Requirement — Work through the records below and copy every line that includes "Plastins".

Data extract —
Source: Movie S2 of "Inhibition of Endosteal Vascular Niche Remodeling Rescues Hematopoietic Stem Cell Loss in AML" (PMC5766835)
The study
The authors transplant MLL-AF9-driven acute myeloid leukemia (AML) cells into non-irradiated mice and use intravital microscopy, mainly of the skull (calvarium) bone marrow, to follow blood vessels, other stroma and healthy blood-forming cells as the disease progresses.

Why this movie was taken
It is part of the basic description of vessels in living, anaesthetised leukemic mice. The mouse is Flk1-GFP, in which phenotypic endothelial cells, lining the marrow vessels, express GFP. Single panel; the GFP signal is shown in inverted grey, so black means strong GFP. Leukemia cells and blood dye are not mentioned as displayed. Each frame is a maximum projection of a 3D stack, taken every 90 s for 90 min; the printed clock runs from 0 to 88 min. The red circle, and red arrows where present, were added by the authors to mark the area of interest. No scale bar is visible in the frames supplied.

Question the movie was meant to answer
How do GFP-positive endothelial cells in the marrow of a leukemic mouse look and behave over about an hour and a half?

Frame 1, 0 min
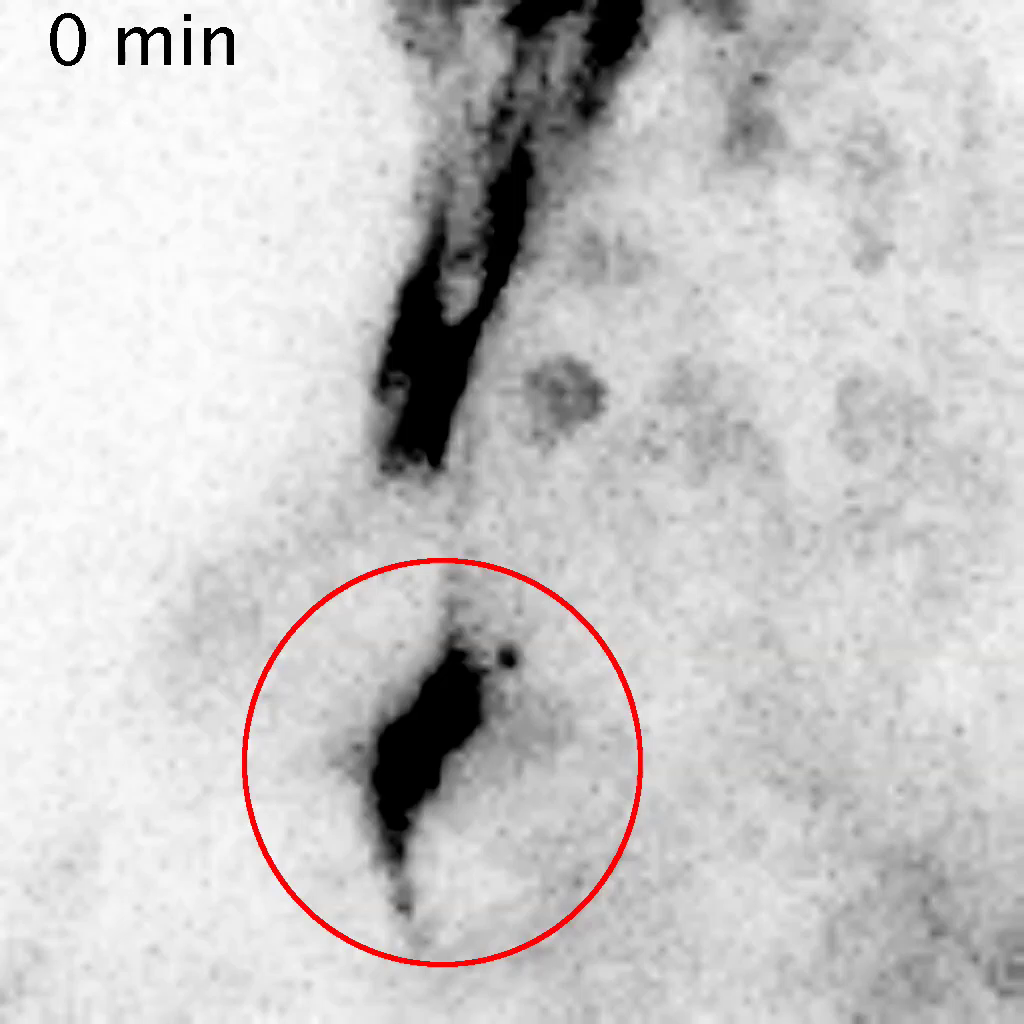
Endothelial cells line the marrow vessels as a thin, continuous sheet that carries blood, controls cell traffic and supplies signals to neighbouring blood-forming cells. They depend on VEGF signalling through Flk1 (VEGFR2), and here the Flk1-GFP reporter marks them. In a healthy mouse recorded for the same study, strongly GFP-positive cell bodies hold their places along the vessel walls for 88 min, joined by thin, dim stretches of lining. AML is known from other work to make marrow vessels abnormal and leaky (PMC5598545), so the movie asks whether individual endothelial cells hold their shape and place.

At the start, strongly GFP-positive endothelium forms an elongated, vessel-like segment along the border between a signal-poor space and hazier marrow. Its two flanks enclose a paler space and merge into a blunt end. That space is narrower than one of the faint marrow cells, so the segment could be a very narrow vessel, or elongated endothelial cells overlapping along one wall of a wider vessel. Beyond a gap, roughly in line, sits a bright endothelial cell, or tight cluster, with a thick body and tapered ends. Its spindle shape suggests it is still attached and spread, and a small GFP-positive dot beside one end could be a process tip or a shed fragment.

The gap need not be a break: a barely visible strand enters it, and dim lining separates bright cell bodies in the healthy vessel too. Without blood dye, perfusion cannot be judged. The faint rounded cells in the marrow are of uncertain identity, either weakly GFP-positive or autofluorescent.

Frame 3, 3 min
* * *
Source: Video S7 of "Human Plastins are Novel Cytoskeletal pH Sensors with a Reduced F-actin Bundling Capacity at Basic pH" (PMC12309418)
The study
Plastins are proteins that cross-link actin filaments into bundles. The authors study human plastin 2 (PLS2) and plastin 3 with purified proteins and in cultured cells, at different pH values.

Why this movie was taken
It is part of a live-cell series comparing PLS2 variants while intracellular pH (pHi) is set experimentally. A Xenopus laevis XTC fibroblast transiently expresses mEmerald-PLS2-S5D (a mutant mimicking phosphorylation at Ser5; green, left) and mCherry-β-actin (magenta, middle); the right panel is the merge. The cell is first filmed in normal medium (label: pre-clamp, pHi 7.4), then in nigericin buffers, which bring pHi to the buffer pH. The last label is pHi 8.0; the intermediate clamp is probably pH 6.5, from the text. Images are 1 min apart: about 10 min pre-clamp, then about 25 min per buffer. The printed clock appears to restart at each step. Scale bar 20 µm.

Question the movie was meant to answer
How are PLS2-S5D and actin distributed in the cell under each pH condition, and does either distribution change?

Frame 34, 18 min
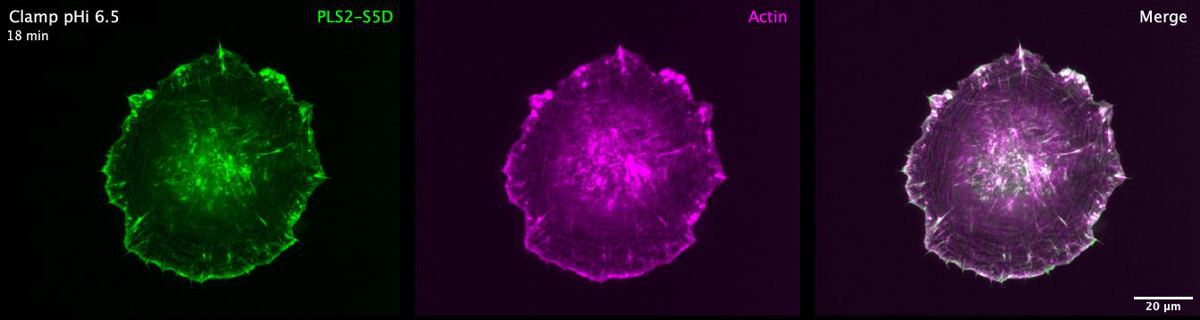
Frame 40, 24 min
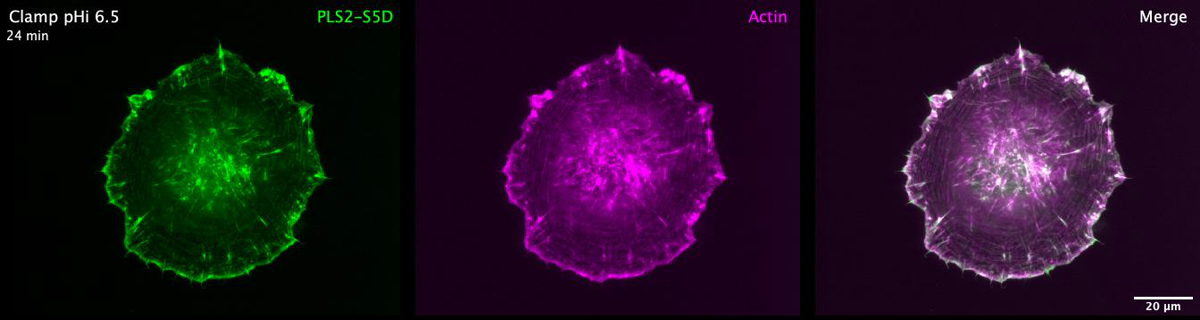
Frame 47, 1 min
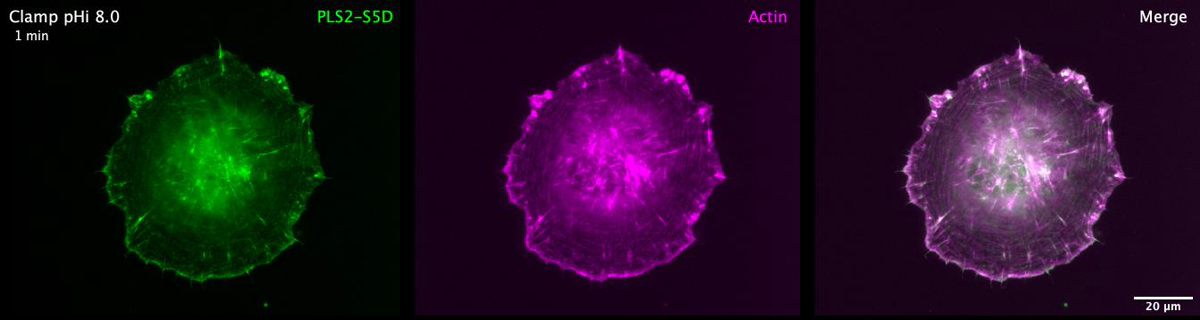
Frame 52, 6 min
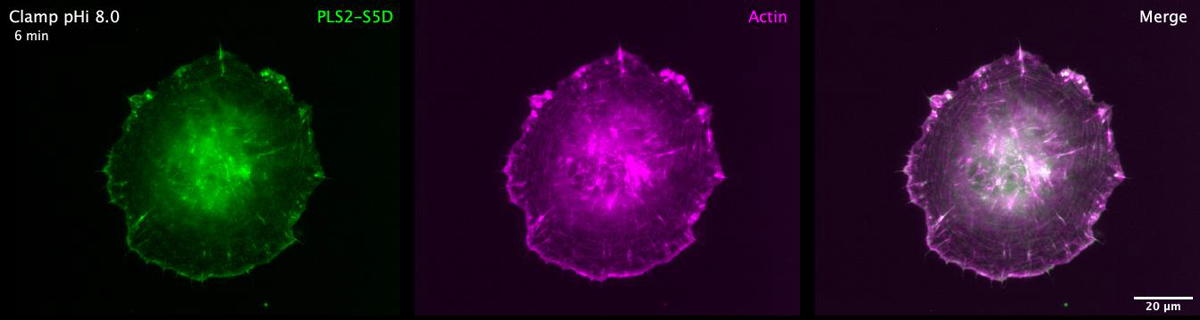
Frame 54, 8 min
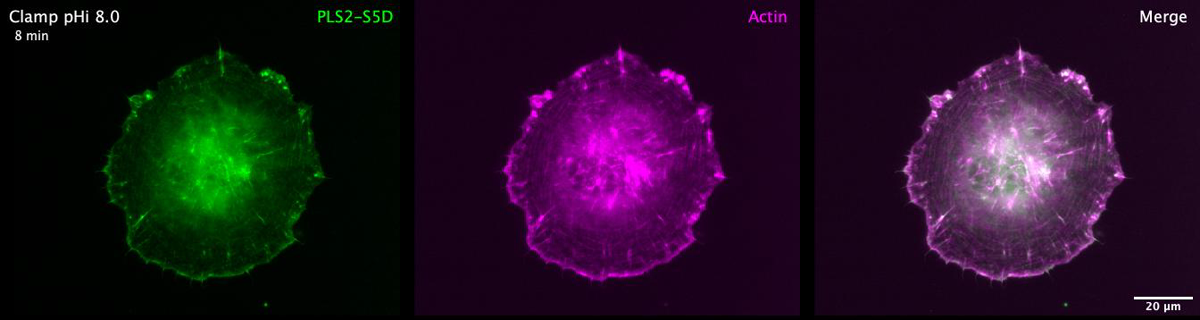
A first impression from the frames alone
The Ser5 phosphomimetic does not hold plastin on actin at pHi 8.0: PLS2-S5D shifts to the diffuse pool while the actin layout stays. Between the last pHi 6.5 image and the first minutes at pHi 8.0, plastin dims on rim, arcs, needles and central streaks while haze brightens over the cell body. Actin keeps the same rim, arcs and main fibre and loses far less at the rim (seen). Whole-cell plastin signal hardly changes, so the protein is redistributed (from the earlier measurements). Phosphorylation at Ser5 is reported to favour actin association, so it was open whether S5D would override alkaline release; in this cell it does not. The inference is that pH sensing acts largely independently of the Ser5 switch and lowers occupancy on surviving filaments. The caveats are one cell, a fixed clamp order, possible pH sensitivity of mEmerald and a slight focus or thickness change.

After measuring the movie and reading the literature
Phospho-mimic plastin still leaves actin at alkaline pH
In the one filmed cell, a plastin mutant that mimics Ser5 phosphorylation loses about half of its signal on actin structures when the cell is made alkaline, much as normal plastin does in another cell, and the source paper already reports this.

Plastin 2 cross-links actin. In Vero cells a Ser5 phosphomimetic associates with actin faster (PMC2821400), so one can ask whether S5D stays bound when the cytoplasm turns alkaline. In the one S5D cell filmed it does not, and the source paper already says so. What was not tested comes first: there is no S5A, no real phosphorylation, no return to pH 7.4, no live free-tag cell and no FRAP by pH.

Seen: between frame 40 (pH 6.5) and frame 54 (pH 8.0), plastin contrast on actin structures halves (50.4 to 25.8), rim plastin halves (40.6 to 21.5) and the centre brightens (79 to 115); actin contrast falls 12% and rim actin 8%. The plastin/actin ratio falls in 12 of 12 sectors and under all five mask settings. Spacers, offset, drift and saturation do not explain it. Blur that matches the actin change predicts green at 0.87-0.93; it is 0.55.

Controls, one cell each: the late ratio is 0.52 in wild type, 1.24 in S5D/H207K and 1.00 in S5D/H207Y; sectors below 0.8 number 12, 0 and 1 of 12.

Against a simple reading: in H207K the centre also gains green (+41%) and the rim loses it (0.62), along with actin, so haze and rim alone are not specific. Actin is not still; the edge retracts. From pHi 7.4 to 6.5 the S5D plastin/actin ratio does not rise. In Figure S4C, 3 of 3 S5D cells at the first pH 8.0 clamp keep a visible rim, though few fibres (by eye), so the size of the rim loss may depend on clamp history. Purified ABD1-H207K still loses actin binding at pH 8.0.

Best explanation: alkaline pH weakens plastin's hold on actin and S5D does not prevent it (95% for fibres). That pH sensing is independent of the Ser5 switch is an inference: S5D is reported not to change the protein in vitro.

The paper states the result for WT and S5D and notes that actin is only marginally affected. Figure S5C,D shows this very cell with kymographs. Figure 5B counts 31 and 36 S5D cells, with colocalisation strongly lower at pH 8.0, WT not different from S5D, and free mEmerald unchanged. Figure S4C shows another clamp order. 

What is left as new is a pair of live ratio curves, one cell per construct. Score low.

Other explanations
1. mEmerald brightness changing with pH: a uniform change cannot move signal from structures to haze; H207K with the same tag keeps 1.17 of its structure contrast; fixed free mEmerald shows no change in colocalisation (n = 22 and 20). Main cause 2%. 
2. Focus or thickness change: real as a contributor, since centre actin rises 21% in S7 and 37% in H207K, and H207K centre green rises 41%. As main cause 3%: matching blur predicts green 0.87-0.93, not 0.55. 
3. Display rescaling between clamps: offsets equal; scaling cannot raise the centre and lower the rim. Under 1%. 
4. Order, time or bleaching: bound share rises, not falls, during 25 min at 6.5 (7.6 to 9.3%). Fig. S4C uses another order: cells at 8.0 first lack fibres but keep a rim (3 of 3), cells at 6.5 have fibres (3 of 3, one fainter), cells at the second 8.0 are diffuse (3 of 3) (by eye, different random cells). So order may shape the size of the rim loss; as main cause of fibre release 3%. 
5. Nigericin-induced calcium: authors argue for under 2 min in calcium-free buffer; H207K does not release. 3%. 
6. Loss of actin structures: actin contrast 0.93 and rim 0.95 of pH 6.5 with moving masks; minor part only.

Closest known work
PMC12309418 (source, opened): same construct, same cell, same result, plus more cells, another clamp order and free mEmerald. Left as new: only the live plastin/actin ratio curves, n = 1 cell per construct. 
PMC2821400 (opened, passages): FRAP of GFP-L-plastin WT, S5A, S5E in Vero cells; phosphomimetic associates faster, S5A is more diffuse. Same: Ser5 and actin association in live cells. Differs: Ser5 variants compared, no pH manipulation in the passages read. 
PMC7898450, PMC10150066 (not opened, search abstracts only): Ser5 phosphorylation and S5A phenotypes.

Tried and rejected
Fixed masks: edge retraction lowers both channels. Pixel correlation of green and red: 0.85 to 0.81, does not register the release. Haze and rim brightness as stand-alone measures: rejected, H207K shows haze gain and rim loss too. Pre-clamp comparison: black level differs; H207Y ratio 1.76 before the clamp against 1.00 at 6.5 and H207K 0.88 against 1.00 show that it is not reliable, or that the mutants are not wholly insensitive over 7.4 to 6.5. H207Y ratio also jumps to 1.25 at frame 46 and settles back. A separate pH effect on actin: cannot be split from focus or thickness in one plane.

Response to this task —
Source: Video S7 of "Human Plastins are Novel Cytoskeletal pH Sensors with a Reduced F-actin Bundling Capacity at Basic pH" (PMC12309418)
Plastins are proteins that cross-link actin filaments into bundles. The authors study human plastin 2 (PLS2) and plastin 3 with purified proteins and in cultured cells, at different pH values.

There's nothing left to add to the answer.